Trade sources said that at one point, a series of demands from India, which sees itself as the champion of poor farmers and fishermen as well as developing countries, seemed intent on paralyzing talks, but facilities were found.

WTO rules state that all decisions are to be made unanimously, with any member alone able to exercise a veto.

The package, which Okonjo-Iweala described as “unprecedented,” included the two largest deals under consideration — on fisheries and a partial waiver of intellectual property rights for COVID-19 vaccines.

The Fishing Subsidy Reduction Agreement is the second multilateral agreement establishing new global trade rules reached in the WTO’s 27-year history, and it is far more ambitious than the first, which was designed to cut red tape.

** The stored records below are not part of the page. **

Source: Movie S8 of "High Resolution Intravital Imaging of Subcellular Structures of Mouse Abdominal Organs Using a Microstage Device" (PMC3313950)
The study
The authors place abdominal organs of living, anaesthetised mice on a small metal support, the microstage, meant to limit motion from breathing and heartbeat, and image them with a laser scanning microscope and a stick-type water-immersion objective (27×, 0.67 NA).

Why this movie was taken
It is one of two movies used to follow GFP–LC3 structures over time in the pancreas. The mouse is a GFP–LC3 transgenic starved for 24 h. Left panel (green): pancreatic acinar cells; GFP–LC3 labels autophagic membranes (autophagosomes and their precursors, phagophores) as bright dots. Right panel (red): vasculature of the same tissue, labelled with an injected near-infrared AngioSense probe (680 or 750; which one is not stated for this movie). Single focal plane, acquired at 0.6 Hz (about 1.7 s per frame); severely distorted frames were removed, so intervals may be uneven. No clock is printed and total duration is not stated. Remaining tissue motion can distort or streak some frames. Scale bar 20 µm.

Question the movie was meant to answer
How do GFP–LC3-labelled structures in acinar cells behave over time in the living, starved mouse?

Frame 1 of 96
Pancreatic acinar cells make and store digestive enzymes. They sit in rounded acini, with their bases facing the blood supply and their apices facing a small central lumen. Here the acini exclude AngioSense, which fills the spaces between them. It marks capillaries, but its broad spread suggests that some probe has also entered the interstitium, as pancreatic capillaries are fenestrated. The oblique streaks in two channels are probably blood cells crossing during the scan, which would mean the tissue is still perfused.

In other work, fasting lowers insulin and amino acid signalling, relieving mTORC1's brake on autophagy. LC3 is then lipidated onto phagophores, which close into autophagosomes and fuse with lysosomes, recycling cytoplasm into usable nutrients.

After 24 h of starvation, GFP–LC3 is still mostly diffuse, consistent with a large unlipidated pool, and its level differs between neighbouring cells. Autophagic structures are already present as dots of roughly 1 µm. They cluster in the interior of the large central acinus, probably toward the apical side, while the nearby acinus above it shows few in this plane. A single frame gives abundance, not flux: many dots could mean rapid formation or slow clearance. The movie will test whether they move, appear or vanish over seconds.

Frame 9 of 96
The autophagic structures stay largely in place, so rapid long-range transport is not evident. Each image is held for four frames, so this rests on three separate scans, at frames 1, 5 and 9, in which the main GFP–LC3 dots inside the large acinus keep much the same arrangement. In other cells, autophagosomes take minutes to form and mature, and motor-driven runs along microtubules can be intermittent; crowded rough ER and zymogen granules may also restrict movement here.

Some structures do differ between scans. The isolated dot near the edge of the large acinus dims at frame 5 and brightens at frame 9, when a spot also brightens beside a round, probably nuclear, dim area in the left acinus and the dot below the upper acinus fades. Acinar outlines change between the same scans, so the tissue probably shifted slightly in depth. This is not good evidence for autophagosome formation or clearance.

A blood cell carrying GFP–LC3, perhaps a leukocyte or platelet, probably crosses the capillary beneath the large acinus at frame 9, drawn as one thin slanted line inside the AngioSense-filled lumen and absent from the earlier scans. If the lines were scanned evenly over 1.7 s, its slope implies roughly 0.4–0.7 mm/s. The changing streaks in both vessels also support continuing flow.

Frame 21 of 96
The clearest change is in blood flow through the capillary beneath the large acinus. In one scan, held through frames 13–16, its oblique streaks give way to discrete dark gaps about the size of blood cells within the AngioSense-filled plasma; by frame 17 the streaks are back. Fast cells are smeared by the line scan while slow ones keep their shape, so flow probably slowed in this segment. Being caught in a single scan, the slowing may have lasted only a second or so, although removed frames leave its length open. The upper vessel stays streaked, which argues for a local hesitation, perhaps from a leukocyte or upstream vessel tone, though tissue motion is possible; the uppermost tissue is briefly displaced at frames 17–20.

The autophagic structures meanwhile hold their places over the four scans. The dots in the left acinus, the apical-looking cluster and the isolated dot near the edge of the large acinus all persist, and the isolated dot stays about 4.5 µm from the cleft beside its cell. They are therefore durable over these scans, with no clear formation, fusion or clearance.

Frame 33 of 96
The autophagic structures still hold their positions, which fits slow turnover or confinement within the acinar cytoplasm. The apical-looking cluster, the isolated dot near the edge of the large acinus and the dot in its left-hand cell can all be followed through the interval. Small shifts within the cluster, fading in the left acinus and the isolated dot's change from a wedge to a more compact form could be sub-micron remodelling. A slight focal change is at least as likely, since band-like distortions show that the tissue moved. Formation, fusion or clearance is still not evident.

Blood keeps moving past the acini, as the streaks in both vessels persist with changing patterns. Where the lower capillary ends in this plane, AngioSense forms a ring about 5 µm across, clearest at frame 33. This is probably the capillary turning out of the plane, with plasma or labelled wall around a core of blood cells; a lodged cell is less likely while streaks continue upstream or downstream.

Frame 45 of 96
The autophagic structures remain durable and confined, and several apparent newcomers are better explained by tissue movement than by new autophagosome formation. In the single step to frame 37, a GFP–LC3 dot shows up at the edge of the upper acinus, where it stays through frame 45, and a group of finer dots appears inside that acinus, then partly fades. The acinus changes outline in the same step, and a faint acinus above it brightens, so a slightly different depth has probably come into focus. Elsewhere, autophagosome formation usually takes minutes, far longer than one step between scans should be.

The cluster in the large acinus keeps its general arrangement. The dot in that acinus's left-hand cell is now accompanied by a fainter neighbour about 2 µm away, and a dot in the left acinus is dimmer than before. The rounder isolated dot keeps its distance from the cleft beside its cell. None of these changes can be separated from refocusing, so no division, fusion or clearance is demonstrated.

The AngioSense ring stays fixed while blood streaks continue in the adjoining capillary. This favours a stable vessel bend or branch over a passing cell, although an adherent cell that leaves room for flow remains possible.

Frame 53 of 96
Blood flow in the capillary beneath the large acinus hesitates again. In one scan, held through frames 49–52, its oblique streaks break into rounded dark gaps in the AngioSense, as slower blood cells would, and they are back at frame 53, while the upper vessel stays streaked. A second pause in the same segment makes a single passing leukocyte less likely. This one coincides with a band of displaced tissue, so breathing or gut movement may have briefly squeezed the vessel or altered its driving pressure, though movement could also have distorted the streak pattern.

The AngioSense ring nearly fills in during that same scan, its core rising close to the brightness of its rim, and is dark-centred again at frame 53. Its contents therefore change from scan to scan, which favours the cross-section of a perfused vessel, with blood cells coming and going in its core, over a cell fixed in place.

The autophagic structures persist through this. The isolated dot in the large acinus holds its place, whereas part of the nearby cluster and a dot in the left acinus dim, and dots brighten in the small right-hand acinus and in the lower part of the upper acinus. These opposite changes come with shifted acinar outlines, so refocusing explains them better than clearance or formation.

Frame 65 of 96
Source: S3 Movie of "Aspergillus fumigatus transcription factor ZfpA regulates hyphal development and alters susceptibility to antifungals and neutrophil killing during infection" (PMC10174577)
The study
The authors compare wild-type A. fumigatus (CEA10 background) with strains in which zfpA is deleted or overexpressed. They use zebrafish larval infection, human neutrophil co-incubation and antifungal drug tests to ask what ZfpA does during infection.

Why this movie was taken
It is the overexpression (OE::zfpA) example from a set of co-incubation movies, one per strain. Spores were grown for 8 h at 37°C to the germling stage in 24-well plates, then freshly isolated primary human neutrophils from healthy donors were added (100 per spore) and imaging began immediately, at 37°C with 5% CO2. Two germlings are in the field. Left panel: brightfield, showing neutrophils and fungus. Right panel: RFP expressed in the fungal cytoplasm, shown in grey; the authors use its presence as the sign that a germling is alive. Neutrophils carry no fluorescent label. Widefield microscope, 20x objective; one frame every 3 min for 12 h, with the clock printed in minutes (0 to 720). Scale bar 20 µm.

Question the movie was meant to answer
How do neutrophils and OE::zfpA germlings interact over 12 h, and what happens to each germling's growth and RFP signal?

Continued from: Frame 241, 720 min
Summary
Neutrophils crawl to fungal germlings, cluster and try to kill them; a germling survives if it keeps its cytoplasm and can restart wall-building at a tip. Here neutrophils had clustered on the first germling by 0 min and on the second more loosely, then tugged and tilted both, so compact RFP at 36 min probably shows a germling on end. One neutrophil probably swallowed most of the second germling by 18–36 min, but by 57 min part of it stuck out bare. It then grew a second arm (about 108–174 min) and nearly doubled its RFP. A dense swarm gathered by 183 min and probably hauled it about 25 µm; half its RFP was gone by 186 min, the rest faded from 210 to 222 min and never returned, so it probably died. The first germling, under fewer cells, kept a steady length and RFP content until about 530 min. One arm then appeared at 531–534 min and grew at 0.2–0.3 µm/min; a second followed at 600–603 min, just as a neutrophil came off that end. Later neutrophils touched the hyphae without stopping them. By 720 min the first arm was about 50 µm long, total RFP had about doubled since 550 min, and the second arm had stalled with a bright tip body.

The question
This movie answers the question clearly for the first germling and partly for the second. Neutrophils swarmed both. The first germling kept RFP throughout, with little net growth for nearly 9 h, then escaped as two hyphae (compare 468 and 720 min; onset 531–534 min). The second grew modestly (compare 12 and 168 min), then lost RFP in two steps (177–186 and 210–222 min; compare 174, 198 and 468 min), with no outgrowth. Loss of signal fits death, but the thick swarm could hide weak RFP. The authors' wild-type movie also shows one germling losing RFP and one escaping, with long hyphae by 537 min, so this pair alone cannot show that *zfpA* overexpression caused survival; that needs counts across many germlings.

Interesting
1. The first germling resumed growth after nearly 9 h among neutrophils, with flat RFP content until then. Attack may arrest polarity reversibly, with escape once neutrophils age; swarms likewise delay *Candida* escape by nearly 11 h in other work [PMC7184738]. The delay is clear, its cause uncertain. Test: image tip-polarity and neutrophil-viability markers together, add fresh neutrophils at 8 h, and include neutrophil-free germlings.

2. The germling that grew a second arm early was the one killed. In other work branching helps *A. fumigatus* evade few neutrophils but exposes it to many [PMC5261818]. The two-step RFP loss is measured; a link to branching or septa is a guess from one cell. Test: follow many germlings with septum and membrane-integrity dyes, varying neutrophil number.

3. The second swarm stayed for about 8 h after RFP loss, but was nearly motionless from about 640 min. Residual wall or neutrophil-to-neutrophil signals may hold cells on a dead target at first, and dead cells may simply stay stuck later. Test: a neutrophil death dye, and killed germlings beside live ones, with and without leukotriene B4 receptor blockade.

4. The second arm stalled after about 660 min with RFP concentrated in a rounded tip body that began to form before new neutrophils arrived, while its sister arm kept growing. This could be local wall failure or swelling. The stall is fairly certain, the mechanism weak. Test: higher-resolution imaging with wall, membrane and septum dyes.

The fisheries subsidy deal has the potential to reverse the collapse of fish stocks. Although significantly reduced in size, it still commands approval.

“This is a turning point in addressing one of the main drivers of global overfishing.” said Isabel Jarrett, campaign manager for the Pew Charitable Trusts to cut harmful subsidies to fisheries.

A deal to partially waive intellectual property to allow developing countries to produce and export COVID-19 vaccines divided the WTO for nearly two years, but it eventually passed. It has also come under fire from campaign groups who say it is barely expanding on the existing exemption in WTO rules and is too narrow by not covering treatments and diagnoses.

“Put simply, it’s a technocratic ploy meant to save reputations, not lives,” said Max Lawson, co-chair of the People’s Vaccine Alliance.

An agreement was also reached Thursday, on maintaining a freeze on e-commerce tariffs, which are vital to allowing the free flow of data around the world. Read more

In general, many observers were widely supportive and said the deals should strengthen the World Trade Organization, whose ability to intervene in trade disputes had been weakened by former US President Donald Trump, and put it on a path of reform.

“There is now a package on the table at (the ministerial conference) that will provide a real boost to the credibility and strength of the WTO system,” John Denton, Secretary-General of the International Chamber of Commerce, said before approving the package.